WHAT YOU HAVE TO DO: Each entry must be given again exactly; images do not belong in the copy.

RECORD SET:
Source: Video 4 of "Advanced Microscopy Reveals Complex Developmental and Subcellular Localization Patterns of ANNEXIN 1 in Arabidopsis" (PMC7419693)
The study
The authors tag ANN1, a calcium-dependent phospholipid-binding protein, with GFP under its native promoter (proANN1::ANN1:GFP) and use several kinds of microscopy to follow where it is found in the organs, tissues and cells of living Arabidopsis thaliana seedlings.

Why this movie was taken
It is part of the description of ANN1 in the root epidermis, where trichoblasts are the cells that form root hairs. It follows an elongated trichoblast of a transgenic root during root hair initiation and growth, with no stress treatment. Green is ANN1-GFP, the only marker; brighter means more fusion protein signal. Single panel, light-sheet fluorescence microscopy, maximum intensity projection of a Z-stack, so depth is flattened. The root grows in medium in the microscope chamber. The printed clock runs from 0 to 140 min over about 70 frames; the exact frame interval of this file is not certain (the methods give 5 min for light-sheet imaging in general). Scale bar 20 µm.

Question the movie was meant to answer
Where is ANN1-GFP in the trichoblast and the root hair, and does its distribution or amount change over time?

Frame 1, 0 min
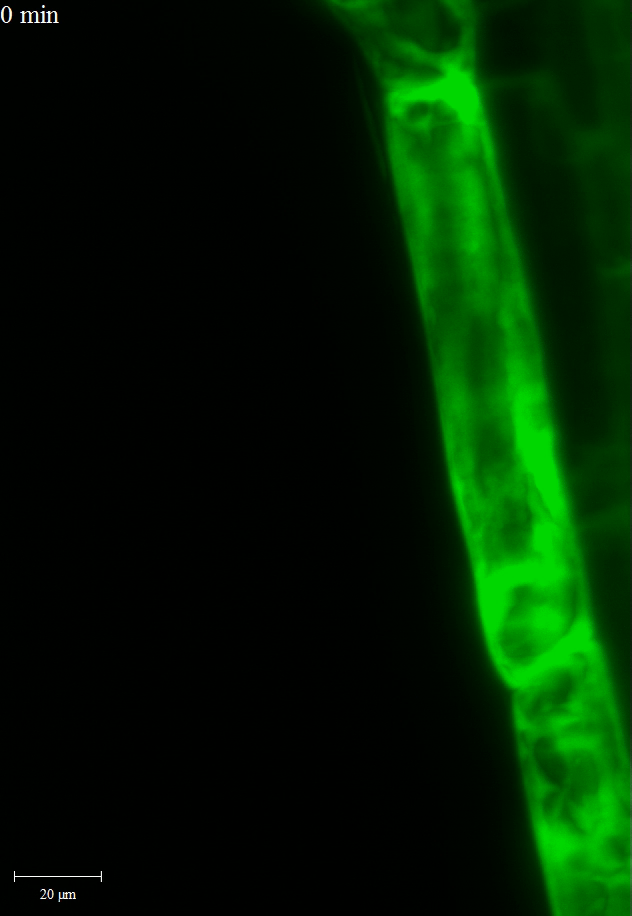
The system is an epidermal trichoblast, a root cell that switches from elongating along the root to pushing out a hair by local wall loosening and then tip growth. In Arabidopsis the hair site normally lies near the end of the cell facing the root tip, where ROP GTPases, reactive oxygen species, calcium and actin-guided vesicle delivery focus expansion. ANN1 binds phospholipids when calcium rises, and other work links it to calcium entry in root cells, so it could act at such a site. The movie asks whether ANN1-GFP, made under its own promoter, gathers there as the hair forms.

At 0 min the trichoblast has already elongated to about 135 µm and has no hair. ANN1-GFP fills its peripheral cytoplasm and the strands around darker spaces, which are probably vacuole. The protein is strongest in cytoplasm at both end walls, along the inner side and around a rounded, dimmer compartment at the lower end. There the outer wall bows slightly outward, so this is probably the initiation site. The cell above flares outward at its own lower end, perhaps an older hair base, which would place the root tip below. Neighbouring tissue is much dimmer, suggesting less ANN1-GFP, although deeper cells also lose signal. Brightness may partly reflect cytoplasmic thickness in this projection.

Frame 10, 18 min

YOUR SOLUTION:
Source: Video 4 of "Advanced Microscopy Reveals Complex Developmental and Subcellular Localization Patterns of ANNEXIN 1 in Arabidopsis" (PMC7419693)
The study
The authors tag ANN1, a calcium-dependent phospholipid-binding protein, with GFP under its native promoter (proANN1::ANN1:GFP) and use several kinds of microscopy to follow where it is found in the organs, tissues and cells of living Arabidopsis thaliana seedlings.

Why this movie was taken
It is part of the description of ANN1 in the root epidermis, where trichoblasts are the cells that form root hairs. It follows an elongated trichoblast of a transgenic root during root hair initiation and growth, with no stress treatment. Green is ANN1-GFP, the only marker; brighter means more fusion protein signal. Single panel, light-sheet fluorescence microscopy, maximum intensity projection of a Z-stack, so depth is flattened. The root grows in medium in the microscope chamber. The printed clock runs from 0 to 140 min over about 70 frames; the exact frame interval of this file is not certain (the methods give 5 min for light-sheet imaging in general). Scale bar 20 µm.

Question the movie was meant to answer
Where is ANN1-GFP in the trichoblast and the root hair, and does its distribution or amount change over time?

Frame 1, 0 min
The system is an epidermal trichoblast, a root cell that switches from elongating along the root to pushing out a hair by local wall loosening and then tip growth. In Arabidopsis the hair site normally lies near the end of the cell facing the root tip, where ROP GTPases, reactive oxygen species, calcium and actin-guided vesicle delivery focus expansion. ANN1 binds phospholipids when calcium rises, and other work links it to calcium entry in root cells, so it could act at such a site. The movie asks whether ANN1-GFP, made under its own promoter, gathers there as the hair forms.

At 0 min the trichoblast has already elongated to about 135 µm and has no hair. ANN1-GFP fills its peripheral cytoplasm and the strands around darker spaces, which are probably vacuole. The protein is strongest in cytoplasm at both end walls, along the inner side and around a rounded, dimmer compartment at the lower end. There the outer wall bows slightly outward, so this is probably the initiation site. The cell above flares outward at its own lower end, perhaps an older hair base, which would place the root tip below. Neighbouring tissue is much dimmer, suggesting less ANN1-GFP, although deeper cells also lose signal. Brightness may partly reflect cytoplasmic thickness in this projection.

Frame 10, 18 min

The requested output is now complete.